WORK TO COMPLETE: Every record below needs to be printed again exactly.
---------- DATASET RECORDS
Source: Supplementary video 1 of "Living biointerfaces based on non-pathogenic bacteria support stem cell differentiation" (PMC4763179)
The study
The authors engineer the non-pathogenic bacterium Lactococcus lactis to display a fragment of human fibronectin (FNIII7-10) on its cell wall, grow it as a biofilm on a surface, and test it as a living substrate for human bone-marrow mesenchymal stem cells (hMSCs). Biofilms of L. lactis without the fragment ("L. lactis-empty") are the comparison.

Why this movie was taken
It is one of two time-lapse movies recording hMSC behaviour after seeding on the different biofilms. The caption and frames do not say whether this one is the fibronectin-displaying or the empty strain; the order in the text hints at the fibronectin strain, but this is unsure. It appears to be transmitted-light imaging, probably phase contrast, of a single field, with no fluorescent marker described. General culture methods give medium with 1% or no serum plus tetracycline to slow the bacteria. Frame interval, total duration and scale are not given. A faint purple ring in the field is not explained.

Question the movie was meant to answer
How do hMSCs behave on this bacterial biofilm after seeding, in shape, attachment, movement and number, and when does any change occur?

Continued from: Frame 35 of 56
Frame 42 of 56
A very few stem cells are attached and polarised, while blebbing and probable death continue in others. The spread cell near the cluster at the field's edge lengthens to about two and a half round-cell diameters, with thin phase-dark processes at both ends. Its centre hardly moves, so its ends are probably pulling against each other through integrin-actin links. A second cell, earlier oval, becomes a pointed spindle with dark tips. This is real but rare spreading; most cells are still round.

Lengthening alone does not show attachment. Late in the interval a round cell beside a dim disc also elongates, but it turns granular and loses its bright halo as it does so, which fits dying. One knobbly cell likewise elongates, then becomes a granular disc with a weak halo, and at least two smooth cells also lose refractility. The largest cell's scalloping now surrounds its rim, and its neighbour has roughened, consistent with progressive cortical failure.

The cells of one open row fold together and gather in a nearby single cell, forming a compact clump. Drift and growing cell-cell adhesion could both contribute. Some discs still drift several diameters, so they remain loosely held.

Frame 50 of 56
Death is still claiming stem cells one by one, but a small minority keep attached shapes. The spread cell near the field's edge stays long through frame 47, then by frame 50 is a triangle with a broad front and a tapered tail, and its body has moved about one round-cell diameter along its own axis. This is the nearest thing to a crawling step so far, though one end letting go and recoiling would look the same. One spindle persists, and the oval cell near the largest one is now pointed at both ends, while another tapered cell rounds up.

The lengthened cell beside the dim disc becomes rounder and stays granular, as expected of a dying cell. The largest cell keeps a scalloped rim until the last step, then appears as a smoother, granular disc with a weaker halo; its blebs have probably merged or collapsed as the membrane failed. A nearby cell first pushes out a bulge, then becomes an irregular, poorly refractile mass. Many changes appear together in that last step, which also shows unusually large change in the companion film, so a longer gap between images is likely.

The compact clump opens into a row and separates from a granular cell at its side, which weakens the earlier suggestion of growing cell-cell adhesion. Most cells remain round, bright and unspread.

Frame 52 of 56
--------------------
OUTPUT OF THE EXERCISE:
Source: Supplementary video 1 of "Living biointerfaces based on non-pathogenic bacteria support stem cell differentiation" (PMC4763179)
The study
The authors engineer the non-pathogenic bacterium Lactococcus lactis to display a fragment of human fibronectin (FNIII7-10) on its cell wall, grow it as a biofilm on a surface, and test it as a living substrate for human bone-marrow mesenchymal stem cells (hMSCs). Biofilms of L. lactis without the fragment ("L. lactis-empty") are the comparison.

Why this movie was taken
It is one of two time-lapse movies recording hMSC behaviour after seeding on the different biofilms. The caption and frames do not say whether this one is the fibronectin-displaying or the empty strain; the order in the text hints at the fibronectin strain, but this is unsure. It appears to be transmitted-light imaging, probably phase contrast, of a single field, with no fluorescent marker described. General culture methods give medium with 1% or no serum plus tetracycline to slow the bacteria. Frame interval, total duration and scale are not given. A faint purple ring in the field is not explained.

Question the movie was meant to answer
How do hMSCs behave on this bacterial biofilm after seeding, in shape, attachment, movement and number, and when does any change occur?

Continued from: Frame 35 of 56
Frame 42 of 56
A very few stem cells are attached and polarised, while blebbing and probable death continue in others. The spread cell near the cluster at the field's edge lengthens to about two and a half round-cell diameters, with thin phase-dark processes at both ends. Its centre hardly moves, so its ends are probably pulling against each other through integrin-actin links. A second cell, earlier oval, becomes a pointed spindle with dark tips. This is real but rare spreading; most cells are still round.

Lengthening alone does not show attachment. Late in the interval a round cell beside a dim disc also elongates, but it turns granular and loses its bright halo as it does so, which fits dying. One knobbly cell likewise elongates, then becomes a granular disc with a weak halo, and at least two smooth cells also lose refractility. The largest cell's scalloping now surrounds its rim, and its neighbour has roughened, consistent with progressive cortical failure.

The cells of one open row fold together and gather in a nearby single cell, forming a compact clump. Drift and growing cell-cell adhesion could both contribute. Some discs still drift several diameters, so they remain loosely held.

Frame 50 of 56
Death is still claiming stem cells one by one, but a small minority keep attached shapes. The spread cell near the field's edge stays long through frame 47, then by frame 50 is a triangle with a broad front and a tapered tail, and its body has moved about one round-cell diameter along its own axis. This is the nearest thing to a crawling step so far, though one end letting go and recoiling would look the same. One spindle persists, and the oval cell near the largest one is now pointed at both ends, while another tapered cell rounds up.

The lengthened cell beside the dim disc becomes rounder and stays granular, as expected of a dying cell. The largest cell keeps a scalloped rim until the last step, then appears as a smoother, granular disc with a weaker halo; its blebs have probably merged or collapsed as the membrane failed. A nearby cell first pushes out a bulge, then becomes an irregular, poorly refractile mass. Many changes appear together in that last step, which also shows unusually large change in the companion film, so a longer gap between images is likely.

The compact clump opens into a row and separates from a granular cell at its side, which weakens the earlier suggestion of growing cell-cell adhesion. Most cells remain round, bright and unspread.

Frame 52 of 56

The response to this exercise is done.